REQUIRED WORK
Find every line below with the word "myoblasts". Then give only how many there are.

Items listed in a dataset
####################
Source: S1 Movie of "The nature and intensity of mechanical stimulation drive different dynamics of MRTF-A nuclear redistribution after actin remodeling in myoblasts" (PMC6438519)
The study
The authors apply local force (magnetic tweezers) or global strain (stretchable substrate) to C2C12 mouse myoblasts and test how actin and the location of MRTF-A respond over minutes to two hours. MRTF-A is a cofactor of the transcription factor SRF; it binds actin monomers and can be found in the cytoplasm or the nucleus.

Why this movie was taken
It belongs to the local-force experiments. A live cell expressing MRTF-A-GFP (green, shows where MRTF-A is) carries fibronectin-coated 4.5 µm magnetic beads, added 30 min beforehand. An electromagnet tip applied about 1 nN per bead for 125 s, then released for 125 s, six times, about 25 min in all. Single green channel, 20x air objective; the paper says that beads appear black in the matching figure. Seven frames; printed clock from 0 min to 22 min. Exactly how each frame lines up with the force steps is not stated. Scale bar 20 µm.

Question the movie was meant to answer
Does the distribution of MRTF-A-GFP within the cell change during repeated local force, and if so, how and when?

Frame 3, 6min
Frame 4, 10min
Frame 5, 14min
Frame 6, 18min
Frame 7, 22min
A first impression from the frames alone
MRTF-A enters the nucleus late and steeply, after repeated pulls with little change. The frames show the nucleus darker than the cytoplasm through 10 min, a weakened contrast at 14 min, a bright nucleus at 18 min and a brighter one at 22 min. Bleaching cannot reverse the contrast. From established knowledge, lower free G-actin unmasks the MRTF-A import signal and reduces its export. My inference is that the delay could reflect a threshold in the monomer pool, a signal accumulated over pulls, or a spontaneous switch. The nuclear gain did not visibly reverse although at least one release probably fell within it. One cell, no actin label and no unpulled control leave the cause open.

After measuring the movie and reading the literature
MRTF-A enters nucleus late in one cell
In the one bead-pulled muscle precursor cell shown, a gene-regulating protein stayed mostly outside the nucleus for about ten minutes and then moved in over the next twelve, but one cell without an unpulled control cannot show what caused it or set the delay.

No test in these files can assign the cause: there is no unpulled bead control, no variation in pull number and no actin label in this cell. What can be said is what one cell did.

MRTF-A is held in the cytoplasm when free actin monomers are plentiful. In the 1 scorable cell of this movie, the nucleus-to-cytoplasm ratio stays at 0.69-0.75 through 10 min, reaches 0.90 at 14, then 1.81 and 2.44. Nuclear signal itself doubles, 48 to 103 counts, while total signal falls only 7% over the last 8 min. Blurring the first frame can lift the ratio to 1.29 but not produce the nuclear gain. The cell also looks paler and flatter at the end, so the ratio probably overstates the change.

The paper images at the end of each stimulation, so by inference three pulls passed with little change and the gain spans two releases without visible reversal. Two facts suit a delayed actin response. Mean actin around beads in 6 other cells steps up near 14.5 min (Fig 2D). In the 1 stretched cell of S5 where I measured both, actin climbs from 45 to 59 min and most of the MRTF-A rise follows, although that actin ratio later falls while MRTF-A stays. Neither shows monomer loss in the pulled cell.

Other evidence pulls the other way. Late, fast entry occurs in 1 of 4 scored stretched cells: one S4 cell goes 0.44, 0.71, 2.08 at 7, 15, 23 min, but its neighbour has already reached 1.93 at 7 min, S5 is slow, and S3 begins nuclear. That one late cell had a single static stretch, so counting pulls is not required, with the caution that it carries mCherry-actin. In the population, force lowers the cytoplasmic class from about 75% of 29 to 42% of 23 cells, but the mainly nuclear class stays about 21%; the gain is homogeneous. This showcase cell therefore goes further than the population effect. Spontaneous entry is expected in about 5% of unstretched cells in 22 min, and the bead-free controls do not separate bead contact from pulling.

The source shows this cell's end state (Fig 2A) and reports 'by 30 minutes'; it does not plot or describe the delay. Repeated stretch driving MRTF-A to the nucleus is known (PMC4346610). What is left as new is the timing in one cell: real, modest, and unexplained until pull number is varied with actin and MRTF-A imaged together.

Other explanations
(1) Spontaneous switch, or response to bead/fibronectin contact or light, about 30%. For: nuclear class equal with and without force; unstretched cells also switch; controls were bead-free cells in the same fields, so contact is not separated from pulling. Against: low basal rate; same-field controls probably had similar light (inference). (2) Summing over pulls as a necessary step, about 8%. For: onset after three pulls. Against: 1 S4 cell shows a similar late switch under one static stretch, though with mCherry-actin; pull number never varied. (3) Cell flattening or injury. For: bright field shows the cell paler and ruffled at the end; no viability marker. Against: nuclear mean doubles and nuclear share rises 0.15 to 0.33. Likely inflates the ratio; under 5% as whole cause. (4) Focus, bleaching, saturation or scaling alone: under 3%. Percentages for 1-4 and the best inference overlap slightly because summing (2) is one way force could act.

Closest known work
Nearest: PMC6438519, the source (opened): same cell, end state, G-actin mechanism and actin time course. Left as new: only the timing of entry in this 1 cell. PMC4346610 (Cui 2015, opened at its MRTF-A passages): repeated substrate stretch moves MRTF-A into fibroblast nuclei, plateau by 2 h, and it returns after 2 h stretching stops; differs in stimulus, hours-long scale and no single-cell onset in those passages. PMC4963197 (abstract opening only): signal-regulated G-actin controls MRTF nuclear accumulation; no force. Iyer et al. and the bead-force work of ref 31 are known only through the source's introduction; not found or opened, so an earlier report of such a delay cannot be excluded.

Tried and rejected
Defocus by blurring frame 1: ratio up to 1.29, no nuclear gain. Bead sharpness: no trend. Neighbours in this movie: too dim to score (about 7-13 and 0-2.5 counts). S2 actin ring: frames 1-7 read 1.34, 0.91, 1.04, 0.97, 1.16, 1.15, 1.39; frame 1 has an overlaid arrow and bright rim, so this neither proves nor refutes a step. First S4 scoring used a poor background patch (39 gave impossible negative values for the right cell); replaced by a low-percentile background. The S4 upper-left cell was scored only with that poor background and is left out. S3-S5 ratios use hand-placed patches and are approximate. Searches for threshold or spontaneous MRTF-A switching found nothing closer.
####################
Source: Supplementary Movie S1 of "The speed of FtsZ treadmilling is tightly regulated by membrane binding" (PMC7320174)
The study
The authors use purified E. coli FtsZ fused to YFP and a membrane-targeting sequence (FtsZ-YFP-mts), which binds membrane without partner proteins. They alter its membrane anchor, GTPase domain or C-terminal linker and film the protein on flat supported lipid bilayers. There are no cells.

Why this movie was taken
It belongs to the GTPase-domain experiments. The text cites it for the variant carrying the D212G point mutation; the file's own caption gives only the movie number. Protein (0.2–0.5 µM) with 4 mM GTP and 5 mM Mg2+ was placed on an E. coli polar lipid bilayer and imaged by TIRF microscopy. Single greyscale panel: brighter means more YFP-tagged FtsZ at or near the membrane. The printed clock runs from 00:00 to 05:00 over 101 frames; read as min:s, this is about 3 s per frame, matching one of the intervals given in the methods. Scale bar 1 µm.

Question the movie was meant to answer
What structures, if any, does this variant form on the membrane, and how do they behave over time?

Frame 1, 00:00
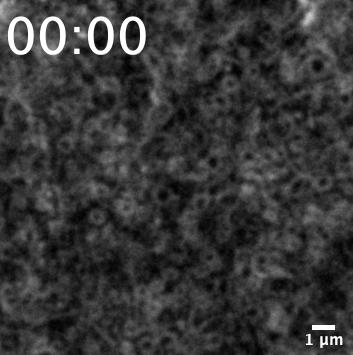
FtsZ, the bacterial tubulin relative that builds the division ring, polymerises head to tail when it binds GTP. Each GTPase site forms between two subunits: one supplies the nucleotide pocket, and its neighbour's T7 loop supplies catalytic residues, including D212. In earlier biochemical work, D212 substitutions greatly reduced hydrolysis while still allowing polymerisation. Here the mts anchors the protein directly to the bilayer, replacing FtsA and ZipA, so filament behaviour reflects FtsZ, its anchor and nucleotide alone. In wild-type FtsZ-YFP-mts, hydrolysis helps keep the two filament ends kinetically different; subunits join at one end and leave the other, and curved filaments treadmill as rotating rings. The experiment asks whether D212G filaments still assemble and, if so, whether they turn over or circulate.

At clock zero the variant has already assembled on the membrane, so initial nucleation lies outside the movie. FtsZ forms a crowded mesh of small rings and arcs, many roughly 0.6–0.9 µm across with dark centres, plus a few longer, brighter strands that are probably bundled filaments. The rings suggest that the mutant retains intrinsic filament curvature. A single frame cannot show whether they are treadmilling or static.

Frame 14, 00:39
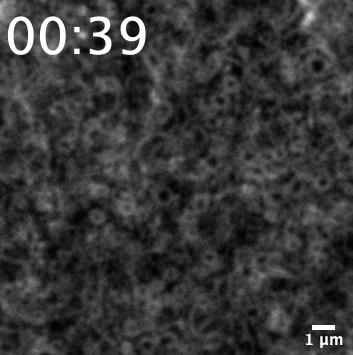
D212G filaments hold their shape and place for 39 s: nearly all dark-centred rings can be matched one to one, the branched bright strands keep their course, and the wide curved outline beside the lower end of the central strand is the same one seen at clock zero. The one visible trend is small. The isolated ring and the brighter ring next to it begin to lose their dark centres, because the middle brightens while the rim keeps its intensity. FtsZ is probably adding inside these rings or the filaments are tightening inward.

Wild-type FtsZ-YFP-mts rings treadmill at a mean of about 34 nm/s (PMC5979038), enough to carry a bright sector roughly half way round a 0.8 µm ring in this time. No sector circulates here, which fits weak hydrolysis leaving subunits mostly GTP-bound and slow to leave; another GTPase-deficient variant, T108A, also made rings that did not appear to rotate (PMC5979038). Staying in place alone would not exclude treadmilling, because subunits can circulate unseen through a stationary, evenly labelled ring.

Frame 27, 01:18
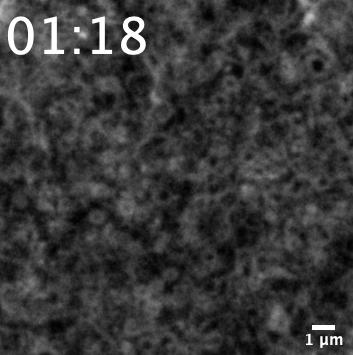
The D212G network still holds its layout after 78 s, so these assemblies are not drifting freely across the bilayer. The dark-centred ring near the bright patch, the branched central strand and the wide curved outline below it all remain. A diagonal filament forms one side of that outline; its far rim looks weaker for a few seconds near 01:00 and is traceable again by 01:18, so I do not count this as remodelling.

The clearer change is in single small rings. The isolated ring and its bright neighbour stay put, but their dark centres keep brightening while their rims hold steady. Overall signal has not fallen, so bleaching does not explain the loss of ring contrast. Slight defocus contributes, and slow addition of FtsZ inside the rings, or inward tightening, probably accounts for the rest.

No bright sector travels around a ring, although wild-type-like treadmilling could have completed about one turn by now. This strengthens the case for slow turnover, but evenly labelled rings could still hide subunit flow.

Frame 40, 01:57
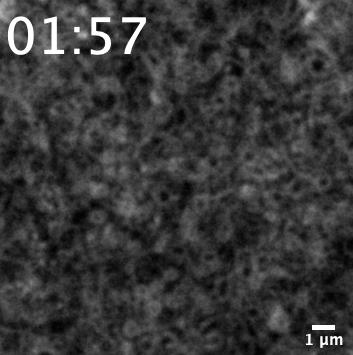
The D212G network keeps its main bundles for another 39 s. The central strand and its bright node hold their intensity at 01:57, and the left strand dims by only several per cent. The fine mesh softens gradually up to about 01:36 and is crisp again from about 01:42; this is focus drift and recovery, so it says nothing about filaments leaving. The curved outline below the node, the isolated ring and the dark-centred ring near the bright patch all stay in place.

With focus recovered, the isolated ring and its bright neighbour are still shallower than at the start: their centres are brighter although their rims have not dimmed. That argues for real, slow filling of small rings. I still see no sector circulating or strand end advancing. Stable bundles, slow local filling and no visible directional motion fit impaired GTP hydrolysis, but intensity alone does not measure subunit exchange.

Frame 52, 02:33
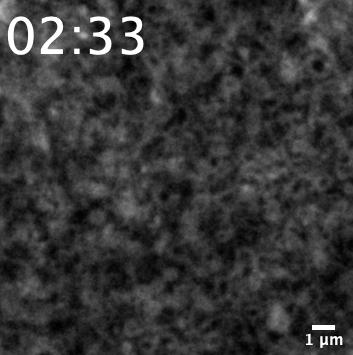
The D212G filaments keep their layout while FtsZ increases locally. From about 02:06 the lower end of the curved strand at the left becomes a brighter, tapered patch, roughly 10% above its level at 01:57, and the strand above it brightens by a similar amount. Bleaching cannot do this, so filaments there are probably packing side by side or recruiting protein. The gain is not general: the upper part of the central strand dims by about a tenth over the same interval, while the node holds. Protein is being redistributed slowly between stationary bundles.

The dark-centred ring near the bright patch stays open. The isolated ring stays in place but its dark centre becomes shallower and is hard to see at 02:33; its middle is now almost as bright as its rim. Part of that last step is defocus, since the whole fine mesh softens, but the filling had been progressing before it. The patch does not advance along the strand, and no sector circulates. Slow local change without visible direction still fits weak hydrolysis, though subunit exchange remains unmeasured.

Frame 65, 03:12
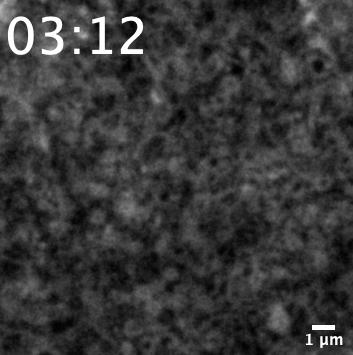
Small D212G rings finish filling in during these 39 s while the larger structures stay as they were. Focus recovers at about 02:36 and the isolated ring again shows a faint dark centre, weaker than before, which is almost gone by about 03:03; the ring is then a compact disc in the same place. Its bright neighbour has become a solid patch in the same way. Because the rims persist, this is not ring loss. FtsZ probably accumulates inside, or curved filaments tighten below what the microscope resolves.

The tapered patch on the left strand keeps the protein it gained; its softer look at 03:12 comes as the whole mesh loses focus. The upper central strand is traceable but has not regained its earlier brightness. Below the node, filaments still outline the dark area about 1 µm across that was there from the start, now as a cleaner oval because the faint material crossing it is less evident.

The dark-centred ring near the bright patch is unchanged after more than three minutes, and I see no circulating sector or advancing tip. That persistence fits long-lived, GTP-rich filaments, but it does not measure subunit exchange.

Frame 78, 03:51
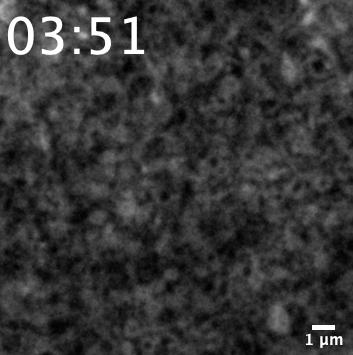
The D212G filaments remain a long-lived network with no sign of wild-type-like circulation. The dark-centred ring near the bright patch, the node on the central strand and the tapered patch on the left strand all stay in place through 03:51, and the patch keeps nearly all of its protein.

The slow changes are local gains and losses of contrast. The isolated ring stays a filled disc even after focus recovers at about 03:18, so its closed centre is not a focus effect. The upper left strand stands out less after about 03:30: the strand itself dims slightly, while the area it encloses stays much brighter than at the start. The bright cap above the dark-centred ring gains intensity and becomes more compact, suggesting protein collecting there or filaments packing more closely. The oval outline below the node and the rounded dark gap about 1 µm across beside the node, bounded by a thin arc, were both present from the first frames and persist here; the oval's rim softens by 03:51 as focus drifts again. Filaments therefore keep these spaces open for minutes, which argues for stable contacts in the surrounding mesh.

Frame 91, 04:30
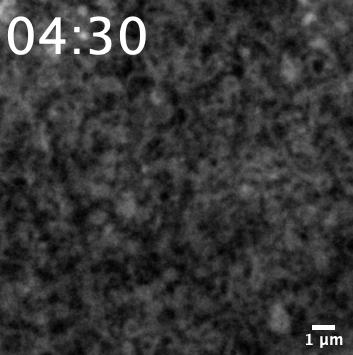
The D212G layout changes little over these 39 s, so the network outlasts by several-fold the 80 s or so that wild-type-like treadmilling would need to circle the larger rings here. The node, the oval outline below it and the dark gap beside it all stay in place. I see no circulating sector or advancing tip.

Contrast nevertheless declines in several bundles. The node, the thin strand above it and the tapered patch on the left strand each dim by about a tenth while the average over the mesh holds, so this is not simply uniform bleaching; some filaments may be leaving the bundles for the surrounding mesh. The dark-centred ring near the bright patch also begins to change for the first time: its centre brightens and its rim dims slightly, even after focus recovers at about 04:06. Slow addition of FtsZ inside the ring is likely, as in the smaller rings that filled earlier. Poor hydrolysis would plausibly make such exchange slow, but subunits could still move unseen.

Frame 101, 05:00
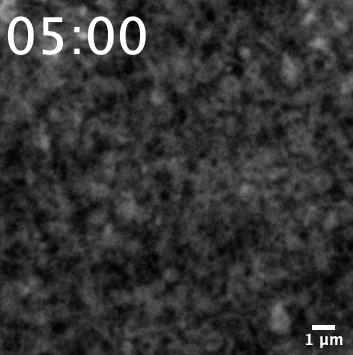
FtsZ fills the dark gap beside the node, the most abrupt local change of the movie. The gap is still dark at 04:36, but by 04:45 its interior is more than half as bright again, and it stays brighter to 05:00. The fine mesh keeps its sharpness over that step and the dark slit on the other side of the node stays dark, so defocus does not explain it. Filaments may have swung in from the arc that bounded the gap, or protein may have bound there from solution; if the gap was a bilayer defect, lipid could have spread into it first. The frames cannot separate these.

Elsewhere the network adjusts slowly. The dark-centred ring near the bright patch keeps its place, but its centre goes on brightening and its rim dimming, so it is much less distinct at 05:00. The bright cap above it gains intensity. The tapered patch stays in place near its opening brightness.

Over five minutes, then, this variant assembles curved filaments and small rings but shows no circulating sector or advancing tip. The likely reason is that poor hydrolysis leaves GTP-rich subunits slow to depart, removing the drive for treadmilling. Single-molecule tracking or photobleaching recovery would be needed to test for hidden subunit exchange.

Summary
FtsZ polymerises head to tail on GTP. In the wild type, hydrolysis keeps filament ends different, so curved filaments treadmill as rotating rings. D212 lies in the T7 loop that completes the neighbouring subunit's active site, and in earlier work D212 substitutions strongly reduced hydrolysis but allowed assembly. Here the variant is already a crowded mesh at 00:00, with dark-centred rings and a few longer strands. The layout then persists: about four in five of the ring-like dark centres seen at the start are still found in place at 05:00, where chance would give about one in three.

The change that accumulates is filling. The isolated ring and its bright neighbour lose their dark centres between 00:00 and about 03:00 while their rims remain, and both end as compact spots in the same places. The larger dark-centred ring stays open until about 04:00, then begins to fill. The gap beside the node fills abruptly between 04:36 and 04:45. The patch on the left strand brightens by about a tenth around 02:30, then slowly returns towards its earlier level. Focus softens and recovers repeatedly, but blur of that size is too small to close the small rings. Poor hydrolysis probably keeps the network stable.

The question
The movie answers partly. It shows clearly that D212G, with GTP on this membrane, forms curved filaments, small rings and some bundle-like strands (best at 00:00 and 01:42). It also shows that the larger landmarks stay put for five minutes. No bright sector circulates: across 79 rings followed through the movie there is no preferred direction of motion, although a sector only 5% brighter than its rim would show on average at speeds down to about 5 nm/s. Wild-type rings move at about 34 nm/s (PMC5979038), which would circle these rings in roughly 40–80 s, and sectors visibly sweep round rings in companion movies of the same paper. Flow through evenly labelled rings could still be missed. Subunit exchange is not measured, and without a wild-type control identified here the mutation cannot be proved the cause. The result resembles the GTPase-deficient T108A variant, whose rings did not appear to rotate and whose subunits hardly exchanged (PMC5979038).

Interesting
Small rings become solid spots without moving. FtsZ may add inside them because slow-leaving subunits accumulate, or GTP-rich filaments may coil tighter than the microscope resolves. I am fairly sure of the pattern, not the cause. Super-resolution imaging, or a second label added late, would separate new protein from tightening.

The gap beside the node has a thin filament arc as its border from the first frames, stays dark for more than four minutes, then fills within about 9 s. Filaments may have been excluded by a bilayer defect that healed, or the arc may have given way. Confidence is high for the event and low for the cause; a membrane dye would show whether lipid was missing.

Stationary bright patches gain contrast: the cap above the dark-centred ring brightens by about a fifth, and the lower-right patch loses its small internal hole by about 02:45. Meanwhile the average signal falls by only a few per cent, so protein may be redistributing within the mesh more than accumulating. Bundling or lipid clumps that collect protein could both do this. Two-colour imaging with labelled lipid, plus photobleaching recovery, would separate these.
####################
WRITTEN ANSWER
2